L’intérêt desdites mesures standardisées est donc bien rendre évaluable le niveau des acquis des élèves à différents moments de leur scolarité et surtout de leur évolution dans le temps, afin d’aider au mieux chacun selon un parcours d’accompagnement personnalisé pour garantir la réussite de tous. C’est un gage de développement personnel et professionnel.

Ainsi la psychométrie apporte à la fois une dimension scientifique de validation à la perception empirique, mais également un critère de reproductibilité et de transmission aux familles, aux enseignants et aux confrères, parfois dans des disciplines connexes. Les questions qui persistent sont de savoir comment améliorer lesdits tests et déceler des (micro-)éléments pertinents dans le cadre d’une analyse unifiée ?

Vers une approche unifiée et solidaire qui soit centrée sur l’humain ?

Avec l’avènement du nouveau tournant technologique majeur représenté par l’IA, certaines entreprises françaises et surtout outre-Atlantique se sont lancées dans une conquête collective au service des apprenants et de la société de demain, dépourvue de biais et proactive.
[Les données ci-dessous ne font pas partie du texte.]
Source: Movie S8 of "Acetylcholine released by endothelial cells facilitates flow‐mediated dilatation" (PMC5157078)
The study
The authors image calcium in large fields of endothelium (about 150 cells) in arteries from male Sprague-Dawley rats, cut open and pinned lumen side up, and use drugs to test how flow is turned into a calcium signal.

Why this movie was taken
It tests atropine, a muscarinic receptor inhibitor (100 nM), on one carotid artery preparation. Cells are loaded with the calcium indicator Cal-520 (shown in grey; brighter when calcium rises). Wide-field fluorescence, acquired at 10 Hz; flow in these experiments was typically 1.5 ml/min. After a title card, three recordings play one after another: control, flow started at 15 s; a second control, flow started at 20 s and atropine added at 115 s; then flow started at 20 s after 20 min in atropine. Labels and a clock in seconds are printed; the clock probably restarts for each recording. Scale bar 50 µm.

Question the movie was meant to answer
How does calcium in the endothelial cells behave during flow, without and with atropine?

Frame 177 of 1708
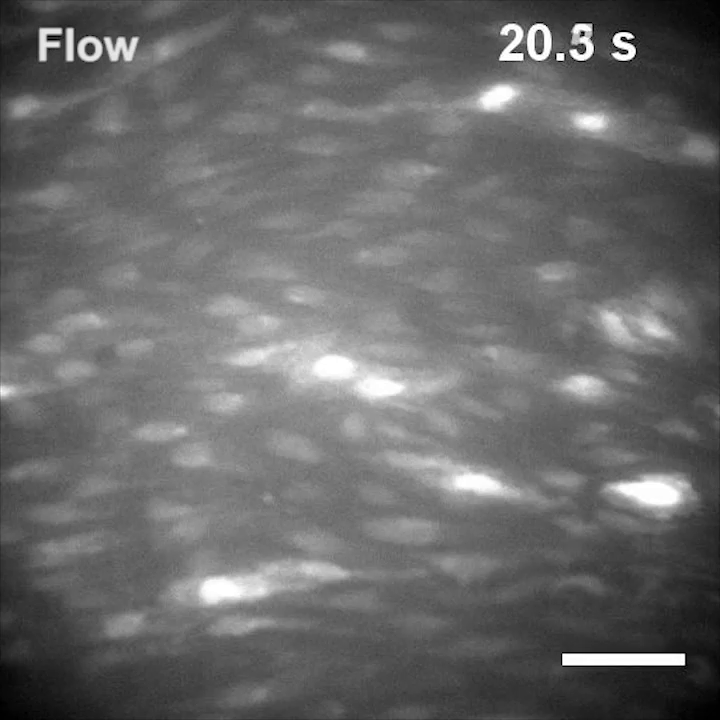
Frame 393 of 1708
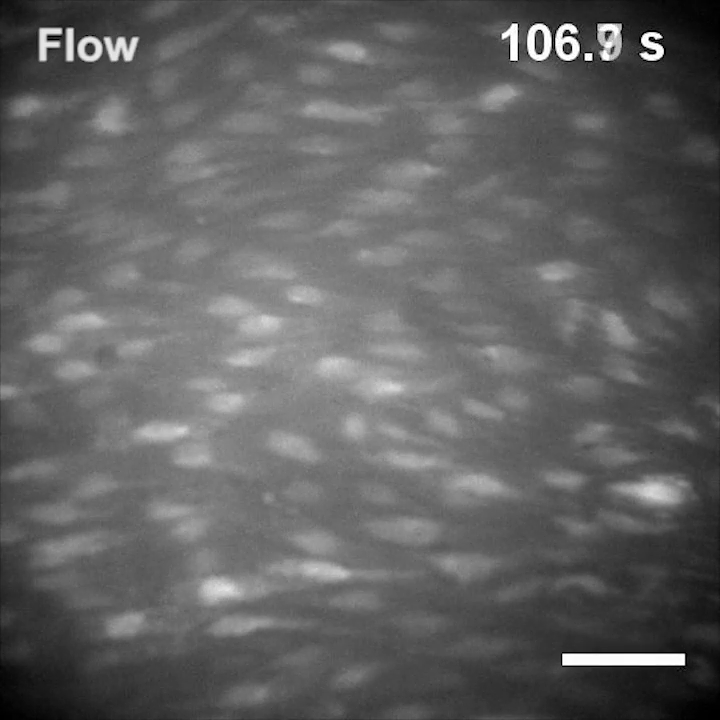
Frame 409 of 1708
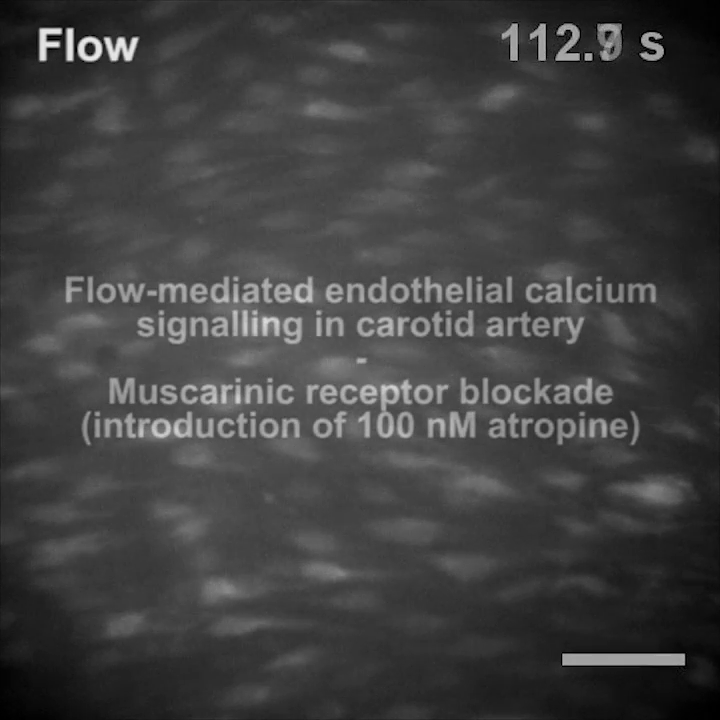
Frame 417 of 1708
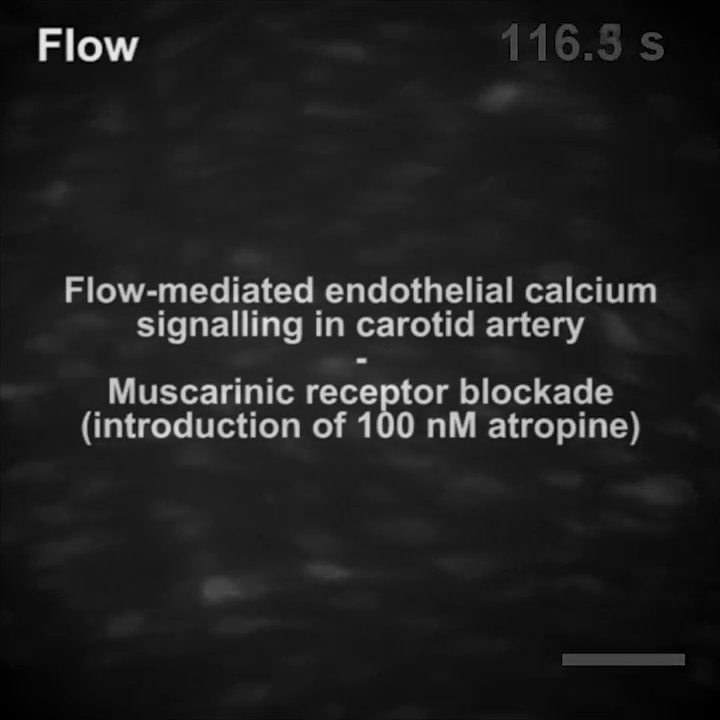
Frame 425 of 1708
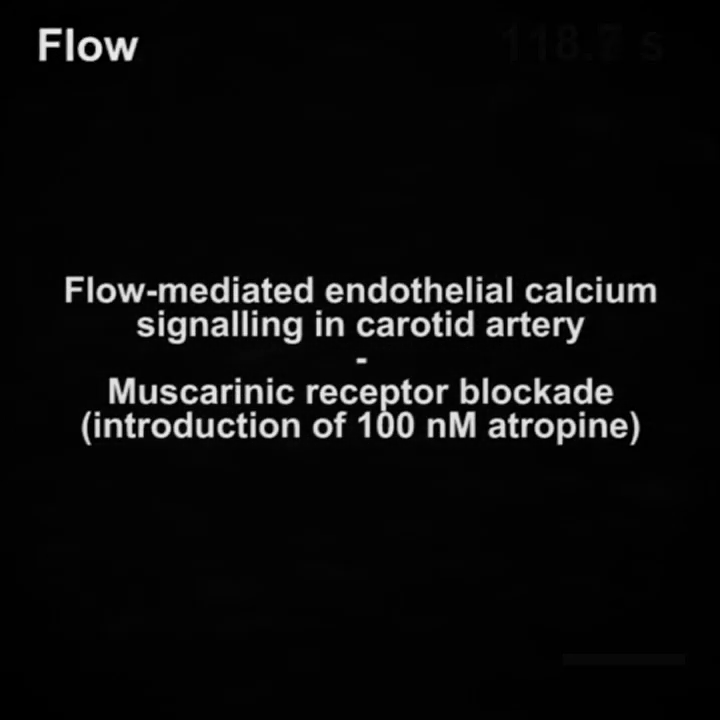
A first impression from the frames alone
The sheet keeps a cell-by-cell fingerprint of flow sensitivity, including each cell's own rhythm. In both drug-free runs the same cells lead and others stay dim. The fastest cells again fire about every 6 to 7 s and others more slowly. Similar onset order, height and interval across an unrecorded gap imply a lasting cell property and not chance triggering. Receptor density, IP3 receptor sensitivity, store refilling or nearness to a transmitter source could set it. Repeatability is seen; the cause is inferred. M3 density is a candidate from other carotid work. An interval preserved separately from amplitude would be more informative than responder identity alone.

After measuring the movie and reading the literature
Artery-lining cells repeat their own calcium rhythm
In one opened rat artery, when flow was started a second time, the strongly responding lining cells repeated nearly the same delay, strength and calcium-pulse interval as before; what sets the interval was not tested.

Three tests are missing: flow was never reversed, no other opened movie repeats drug-free flow, and no receptor or store was measured. The one cross-stimulus test went largely against a fixed private rhythm. With those limits, the first reader's observation is right.

I segmented 150 cells on resting frames and aligned the two drug-free runs. Peak height matched cell for cell (rho 0.94), while a cell compared with its neighbour gave -0.03; brightness and position did not explain it. In the 59 cells with a measurable onset in both runs, latency matched to about 0.3 s (rho 0.94). Of 51 strong cells, 44 gave an interval in both runs, and it matched with rho 0.93, unchanged in widely spaced cells and 0.86 from about 30 s after onset. By spectrum, 15 of 23 independent units agreed within 10%; 8 did not. The fastest cells repeat at about 6 s, several others at 10-14 s.

The interval repeats, not the spike train. Same-cell traces superimpose around onset (r 0.86) and then drift out of phase. Interval is mostly not explained by amplitude, although peak counting finds a weak link in run 1 (rho -0.34). Neighbours also share intervals (rho 0.72), so small coupled groups may own part of the rhythm.

The cause is untested. Amplitude rank is lost in atropine. In Movie S3 amplitude rank is the same under flow and added acetylcholine (rho 0.85), which favours a setting at or after the receptor. Interval rank is only weakly kept there (0.17-0.46) and intervals shorten from about 9 to 6.3 s, so interval depends on drive. Intervals in S3 flow are unreliable (half-to-half rho 0.34), so this test is weak both ways. A repeated shear map is not excluded.

Most of the headline is in the source paper. It states that responses matched to the same cell over three flows were approximately reproducible in five arteries, plots amplitudes in Fig. 2, and reports the shared flow and acetylcholine ranking. Fig. 2F shows one strong cell with a similar early spike train three times. The same group reports reproducible acetylcholine wave patterns and denser M3 in sensitive regions and reproducible sets of responding cells.

What is left as new is per-cell matching of interval and latency, in one artery. Re-analysing the authors' five repeated-flow arteries for interval, then reversing flow and stepping acetylcholine dose in the same cells, would decide it.

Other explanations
1. The same local shear or solution path each time. For: flow direction not reversed; latency shares with neighbours (rho 0.66). Against: amplitude has no neighbour correlation (-0.03), no front along x or y, S3 amplitude rank holds under added acetylcholine. About 15% as main cause; not excluded for latency or interval.
2. Fixed nearness to an endogenous acetylcholine source. For: atropine-sensitive. Against: S3 amplitude rank holds when acetylcholine is in the perfusate. The drop in S3 interval rank fits this rival for interval. About 10%.
3. Coupled groups and not single cells own the rhythm. For: neighbour interval rho 0.72; source paper describes multicellular waves. Against: thinned and unit-level results unchanged; distant 6 s units mostly not in phase (one pair of ten at r 0.69). About 10% as main cause.
4. Optical artefact (dye load, focus, glare). Against: partials and thinning. Glare does inflate neighbour agreement. Under 3%.
5. Pump or mechanical beat. Against: cells run at 5-22 s and drift in phase; field changes are near flat in atropine with flow on. Under 2%.

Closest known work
Nearest: PMC5157078 (source, opened in passages and figures). Same cells, same flow, three activations, amplitudes reproducible, flow/acetylcholine rank order stated. Left as new: only the per-cell matching of interval and latency between runs.
PMC4836367 (opened in passages): same group, acetylcholine; wave progression approximately reproducible on repeat; sensitive cells cluster; M3 denser in sensitive regions. Differs: agonist and first wave, not later interval. Its clustering by sensitivity was not seen here as a neighbour amplitude correlation.
PMC9170162 (opened in passages): spatial pattern of responding cells highly reproducible for acetylcholine and histamine. Differs: which cells, not their interval.
PMC10754692 (opened in passages): HEK-cell spike trains with large cell-to-cell variability and store adaptation. Differs: no repeat-run matching in passages read.
PMC5381697 (opened in passages): review on heterogeneity and refractory release.
PMC5646906 (opening only). Older 'calcium fingerprint' work in hepatocytes and insulinoma cells is recalled from memory, not retrieved by searches, so priority outside endothelium is unsettled.

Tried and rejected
Duplicate clip: rejected, runs dephase. Dye load and illumination: rejected by partials. Neighbour glare: neighbour null and thinning; it inflates neighbour interval agreement but does not explain the result. Peak-interval quantisation: checked by spectrum. Agreement from the first spikes alone: rejected, late-only rho 0.86. First segmentation split cells (224 pieces), redone at 150. A fixed private rhythm across stimuli: not supported by S3. Complete independence of interval and amplitude: not supported in run 1 by peak counting (rho -0.34). S1 and S9 viewed only.

L’action coordonnée des experts en neuropsychologie et en pédagogie coordonnée par l’IA dans le quotidien éducatif (à domicile et à l’école) semble ouvrir des perspectives de bouleversement majeur. Le postulat est qu’une telle coordination synergique autour d’évaluations psycho-éducatives co-construites, peu onéreuses et facilement accessibles, favoriserait massivement la pré-détection, et à défaut l’accompagnement de chacun. Le corollaire serait la réduction des coûts de dépistage pour les familles et notre système de santé, ainsi que la mise en application massive des principes de l’éducation inclusive. De manière asynchrone, les enseignants et les familles seraient les premiers à bénéficier d’un retour sur l’évolution des compétences de leur enfant, leur permettant de s’ajuster en conséquence sans délai.
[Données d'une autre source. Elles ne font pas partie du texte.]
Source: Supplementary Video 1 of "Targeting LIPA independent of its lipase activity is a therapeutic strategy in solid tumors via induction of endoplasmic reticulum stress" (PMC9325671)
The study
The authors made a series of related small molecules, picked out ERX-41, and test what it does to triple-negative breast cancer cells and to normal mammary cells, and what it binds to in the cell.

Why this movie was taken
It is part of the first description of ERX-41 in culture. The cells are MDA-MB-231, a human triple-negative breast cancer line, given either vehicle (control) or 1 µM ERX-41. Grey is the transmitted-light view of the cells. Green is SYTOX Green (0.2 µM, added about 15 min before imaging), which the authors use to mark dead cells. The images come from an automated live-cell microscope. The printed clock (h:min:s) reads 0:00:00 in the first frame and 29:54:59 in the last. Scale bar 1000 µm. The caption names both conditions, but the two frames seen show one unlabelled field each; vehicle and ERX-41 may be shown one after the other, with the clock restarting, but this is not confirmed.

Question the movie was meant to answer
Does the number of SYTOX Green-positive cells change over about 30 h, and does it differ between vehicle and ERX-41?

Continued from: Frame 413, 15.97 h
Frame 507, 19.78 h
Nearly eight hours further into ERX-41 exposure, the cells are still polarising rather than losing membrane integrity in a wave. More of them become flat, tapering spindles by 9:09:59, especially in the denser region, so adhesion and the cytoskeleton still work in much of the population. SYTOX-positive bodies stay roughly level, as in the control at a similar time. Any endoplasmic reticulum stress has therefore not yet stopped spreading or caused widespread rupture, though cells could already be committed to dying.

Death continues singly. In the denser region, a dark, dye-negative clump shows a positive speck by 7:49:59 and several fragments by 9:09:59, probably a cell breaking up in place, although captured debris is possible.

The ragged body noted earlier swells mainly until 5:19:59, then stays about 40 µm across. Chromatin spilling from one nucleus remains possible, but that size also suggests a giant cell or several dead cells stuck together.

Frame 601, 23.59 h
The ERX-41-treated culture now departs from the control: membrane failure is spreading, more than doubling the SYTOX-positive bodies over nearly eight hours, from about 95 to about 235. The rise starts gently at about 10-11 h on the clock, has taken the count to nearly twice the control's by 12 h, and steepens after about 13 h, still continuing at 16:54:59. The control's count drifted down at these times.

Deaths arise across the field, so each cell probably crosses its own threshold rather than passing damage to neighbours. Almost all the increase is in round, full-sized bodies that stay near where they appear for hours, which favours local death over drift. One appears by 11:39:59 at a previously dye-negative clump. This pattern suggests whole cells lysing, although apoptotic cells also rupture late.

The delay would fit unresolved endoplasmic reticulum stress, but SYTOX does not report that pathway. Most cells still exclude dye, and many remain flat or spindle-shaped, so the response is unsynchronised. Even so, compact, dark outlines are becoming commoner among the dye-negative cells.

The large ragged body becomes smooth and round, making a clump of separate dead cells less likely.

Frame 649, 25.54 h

Le courant de pensée « Human-Centered AI », promu par les spécialistes de l’IA, encourage une utilisation de l’IA basée sur la pensée humaine, afin de garantir une utilisation augmentée des compétences humaines plutôt que de la remplacer. C’est précisément ce type d’approche hybride, à la fois probante, méritocratique et solidaire, que nous devons soutenir pour renforcer notre système éducatif. Mais alors, sachant que notre pays compte déjà des champions de l’IA, de la psychométrie et de l’éducation nécessaires à la mise en place de telles solutions, pourquoi l’émergence de ces solutions est-elle si complexe ?

Oui, il existe des personnes d’exception, « compréhensive(s) » de toutes disciplines sur lesquelles s’appuyer d’ores et déjà. Ils défendent l’école et la société inclusive, chères à la République. Des enseignants, armés de pragmatisme, préparent le terrain pour l’avenir malgré des ressources limitées et nourrissent l’espoir d’outils plus efficaces à l’avenir. Des experts de la psychométrie s’investissent, dont un d’entre eux participe humblement à cette tribune, font le choix de se battre pour faire progresser nos outils et sont prêts à ouvrir la voie d’une collaboration utile.

Sur un air de Goldman, ces perles rares à l’aide de « temps, de talent et du cœur » changent effectivement la vie des familles qui croisent leur chemin, tout en insufflant un profond respect pour la République et les disciplines qu’ils incarnent.

Tribune co-rédigée avec un neuro-psychologue partenaire, expert IEA.